Ok this is stage but on production we have hosts almost 80K flows, totally around 200K flows on southbound

So the problem here will not be solvable? could we tell ovn-controller to not purge the flows?

@legitYosal ovn-ofctrl-wait-before-clear should help in your case.

For "purging and reinstalling them takes too long", it is also solved by replacing the flows in OVS bundle - as a single transaction. It is the patch d53c599, which is after the ovn-ofctrl-wait-before-clear patch 896adfd. However, the patch d53c599 is not in branch-22.03, but only after 22.06. You may try 22.06, or backport to 22.03 by yourself (for backporting you will need e501112, too)

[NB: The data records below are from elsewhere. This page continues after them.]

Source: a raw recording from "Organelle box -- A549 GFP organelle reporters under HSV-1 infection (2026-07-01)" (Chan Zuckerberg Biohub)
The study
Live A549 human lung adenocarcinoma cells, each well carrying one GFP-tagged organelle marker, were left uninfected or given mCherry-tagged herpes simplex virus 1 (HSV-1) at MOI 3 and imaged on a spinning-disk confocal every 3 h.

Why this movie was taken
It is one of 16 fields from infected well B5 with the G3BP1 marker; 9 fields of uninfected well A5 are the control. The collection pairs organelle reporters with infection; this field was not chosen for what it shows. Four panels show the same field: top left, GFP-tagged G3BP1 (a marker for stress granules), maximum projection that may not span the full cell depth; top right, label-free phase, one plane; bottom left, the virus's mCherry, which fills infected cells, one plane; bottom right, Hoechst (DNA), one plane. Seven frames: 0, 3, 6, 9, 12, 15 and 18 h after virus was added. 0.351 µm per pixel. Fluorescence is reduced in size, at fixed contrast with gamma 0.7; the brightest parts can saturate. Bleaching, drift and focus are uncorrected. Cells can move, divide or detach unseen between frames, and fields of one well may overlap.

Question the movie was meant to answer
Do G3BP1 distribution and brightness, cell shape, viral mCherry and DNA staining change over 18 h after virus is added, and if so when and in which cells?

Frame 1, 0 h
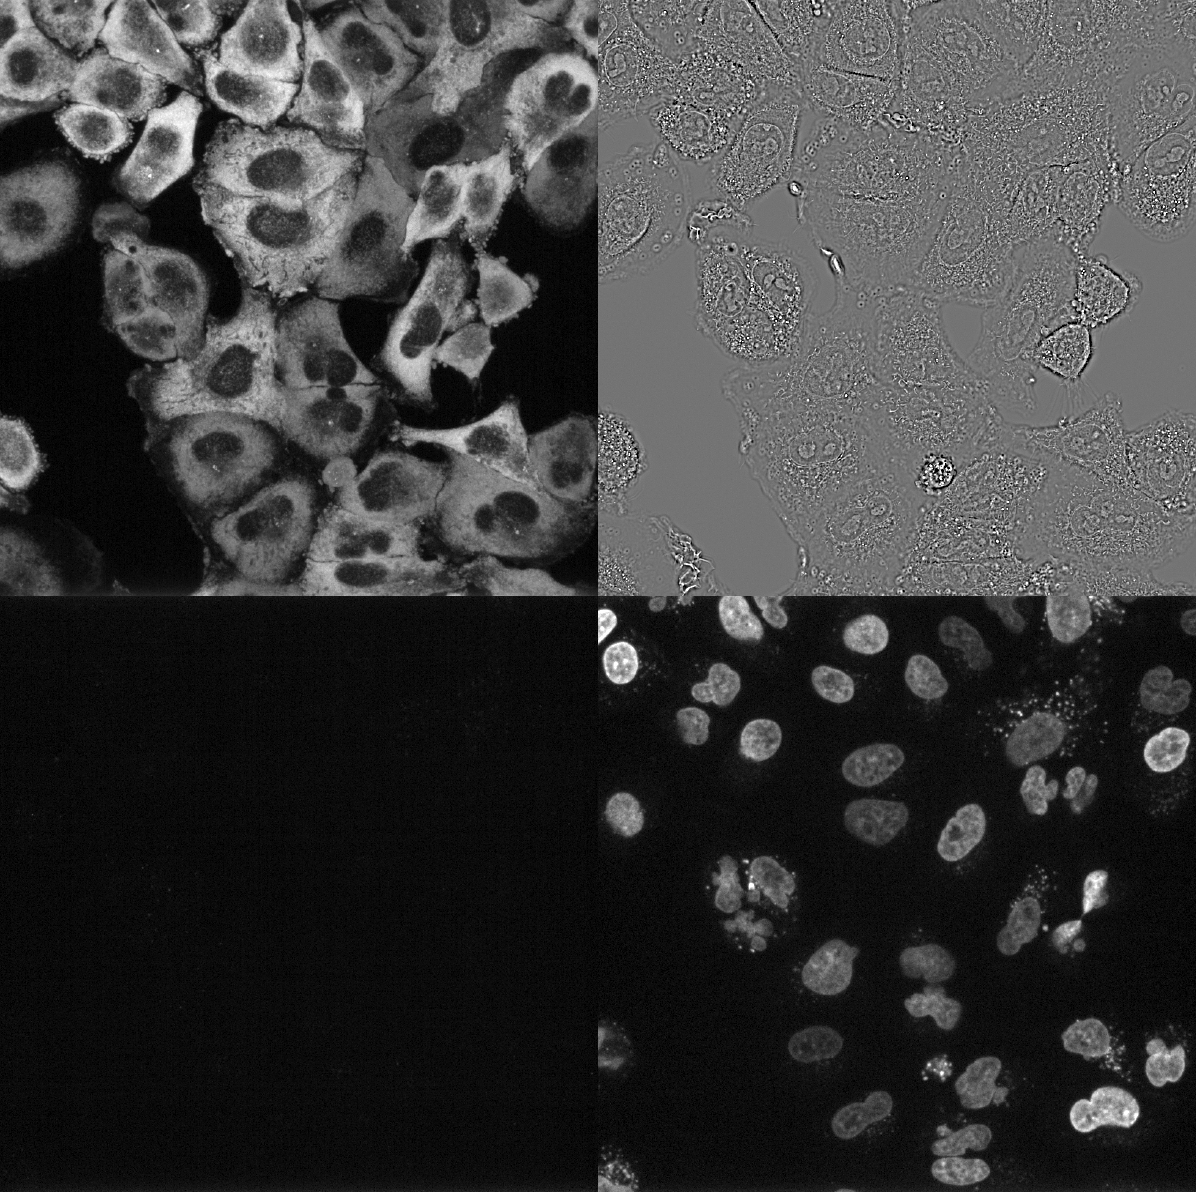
These A549 lung epithelial cells use G3BP1 as an RNA-binding switch. In unstressed cells it stays dispersed in the cytoplasm. In other work, when kinases such as PKR sense viral double-stranded RNA and phosphorylate eIF2α, translation stalls and G3BP1 condenses with the released mRNA into stress granules. HSV-1 is known to resist this: ICP34.5 reverses eIF2α phosphorylation, Us11 restrains PKR, and vhs degrades mRNA (PMC6821131). The experiment asks whether granules form, stay suppressed or appear only in some cells as infection proceeds.

At virus addition, the cells are at their pre-expression baseline. No cell shows viral mCherry above background, as expected before viral genes are expressed. G3BP1 fills the cytoplasm and is largely excluded from nuclei, with only a few small bright puncta in scattered cells, so there is no widespread granule response. Its level differs between cells, probably reflecting uneven reporter expression. Most cells are flat and attached, in patches with open gaps.

The population already carries some damage. Several nuclei are lobed, a tight cluster of three cells outlined by G3BP1 has irregular nuclei, and two compact neighbours remain joined by a DNA bridge, probably from faulty chromosome segregation. One small rounded body with punctate Hoechst is probably a dying cell. These defects precede any viral effect, and lobed nuclei also occur in the uninfected well.

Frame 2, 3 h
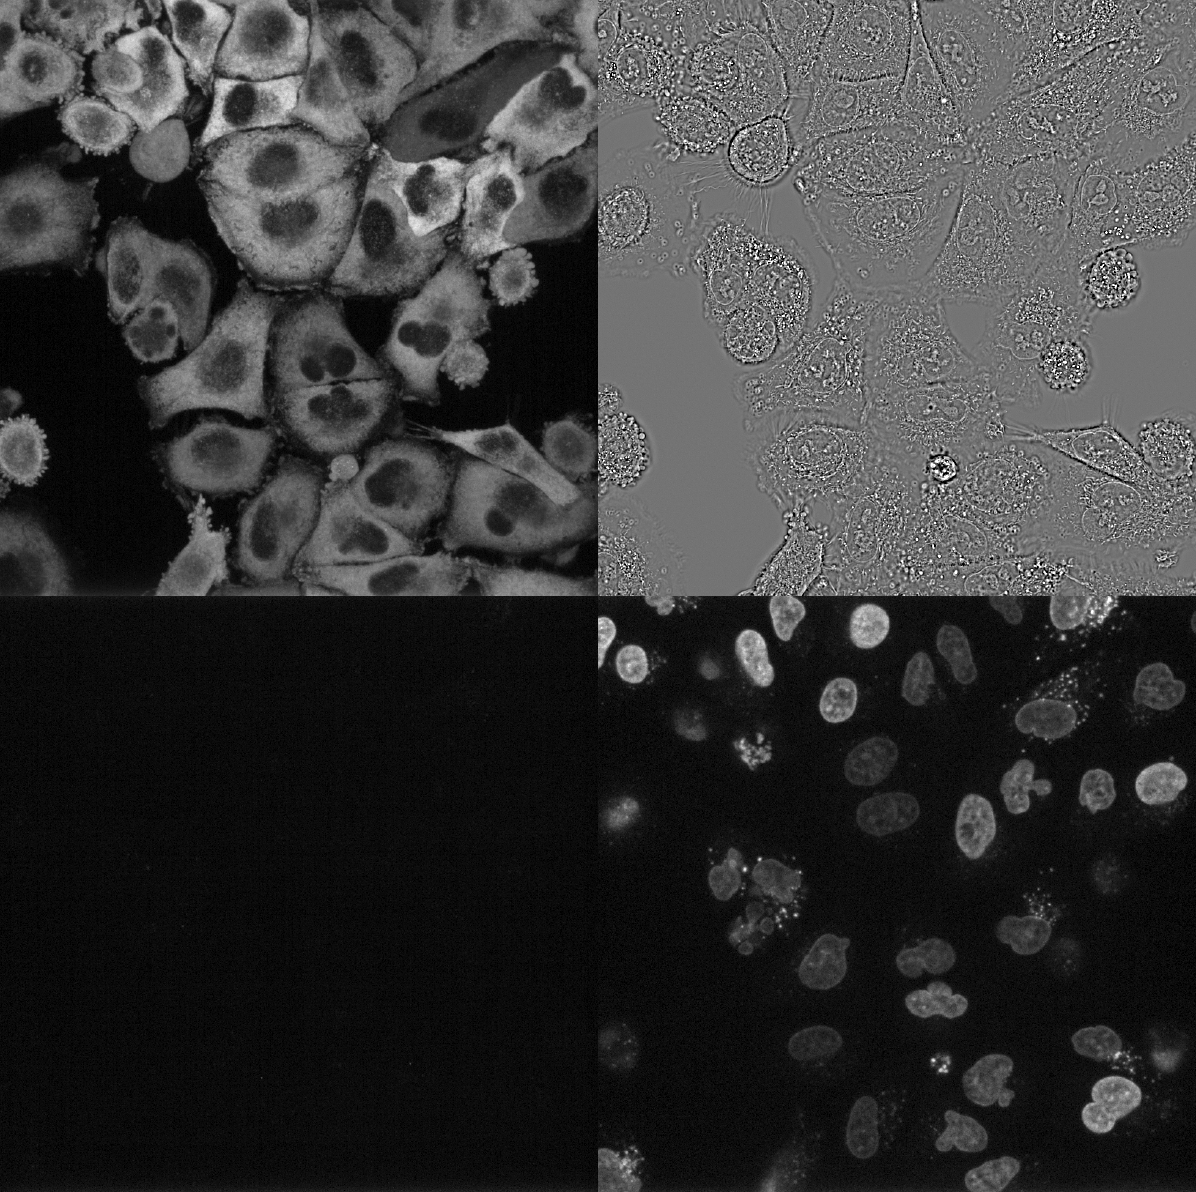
The cells are still in an early, pre-reporter stage, with no diffuse mCherry above background. This doesn't show that they are uninfected: in other work, HSV-1 entry and immediate-early expression occur within these hours, and fluorescent protein also needs time to accumulate and mature. G3BP1 remains dispersed in the cytoplasm, without a granule response. It is smoother and about 14% dimmer, against 4–8% in uninfected fields, so bleaching probably accounts for only part of the loss.

Adhesion changes locally. Several cells have withdrawn their thin margins, opening gaps between neighbours, but the population still covers about two thirds of the field. Uninfected cells spread to cover about 15% more area over the same interval, so the infected layer has stopped spreading rather than collapsed. The bridge-linked pair has rounded up, blebbed and moved apart; no bridge is now visible, though their nuclei lie out of focus. Early infection could contribute, but so could ordinary motility or pre-existing damage.

One smooth, rounded cell anchored by retraction fibres has clumped DNA and G3BP1 throughout, probably mitosis after nuclear envelope breakdown, although death is possible.

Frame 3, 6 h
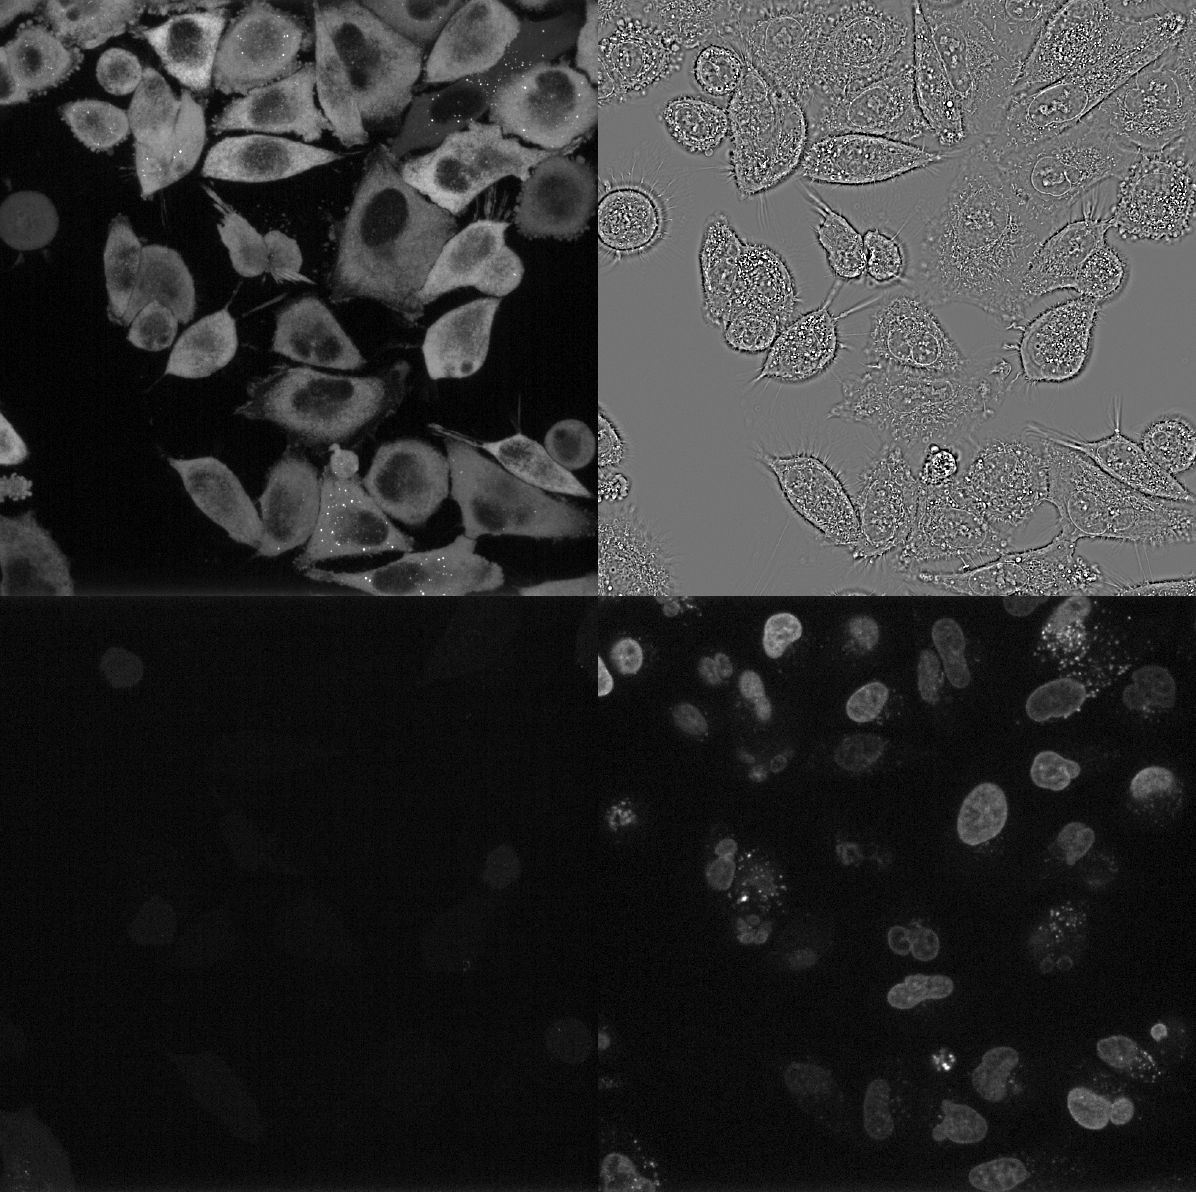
Infection now becomes detectable: faint mCherry appears in a minority of cells, including several compact, rounded ones, showing that viral reporter expression has begun unevenly. In these cells G3BP1 stays mostly diffuse. Discrete G3BP1 granules have instead formed in about six other cells, all with mCherry at background. The clearest are two flat neighbours near the lower edge that lacked granules at 3 h, one now holding about 20, and a large G3BP1-poor cell. These are probably stress granules; they don't coincide with the cytoplasmic Hoechst puncta. The pattern fits viral suppression of granule assembly in reporter-expressing cells, but the granular cells could be bystanders or infected cells at an earlier stage, and mCherry lag prevents a distinction.

Retraction has accelerated: covered area falls from about 68% to 52% of the field, while uninfected cells keep spreading. Cells that shared broad borders have become spindle-shaped or rounded, leaving retraction fibres and wider gaps, so infection-driven cytoskeletal and adhesion changes are likely.

The earlier rounded cell may have divided, as two adjoining bodies now occupy its vicinity. A previously flat cell at the left edge has rounded with clumped DNA and G3BP1 throughout, again suggesting mitosis, or death.

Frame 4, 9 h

Actually, both of these are available in branch-22.03: https://github.com/ovn-org/ovn/commit/ebfbedd0ceda723d5f78773c965529ee136a5720 https://github.com/ovn-org/ovn/commit/9a0e90be73af6f9d16765286d1c1734e91bc7d8d

Using the latest v22.03.7 tag should be fine.

hzhou8 commented 4 months ago

Actually, both of these are available in branch-22.03: https://github.com/ovn-org/ovn/commit/ebfbedd0ceda723d5f78773c965529ee136a5720 https://github.com/ovn-org/ovn/commit/9a0e90be73af6f9d16765286d1c1734e91bc7d8d

Using the latest v22.03.7 tag should be fine.

Thanks @dceara for correcting me. I made a mistake when checking the branches.

legitYosal commented 4 months ago

Thank you for sharing your knowledge, I have tested with the ovn-24.03.1 build with ovs-3.3.0, it was working flawlessly as described, on production I will go to v22.03.7 as @dceara mentioned.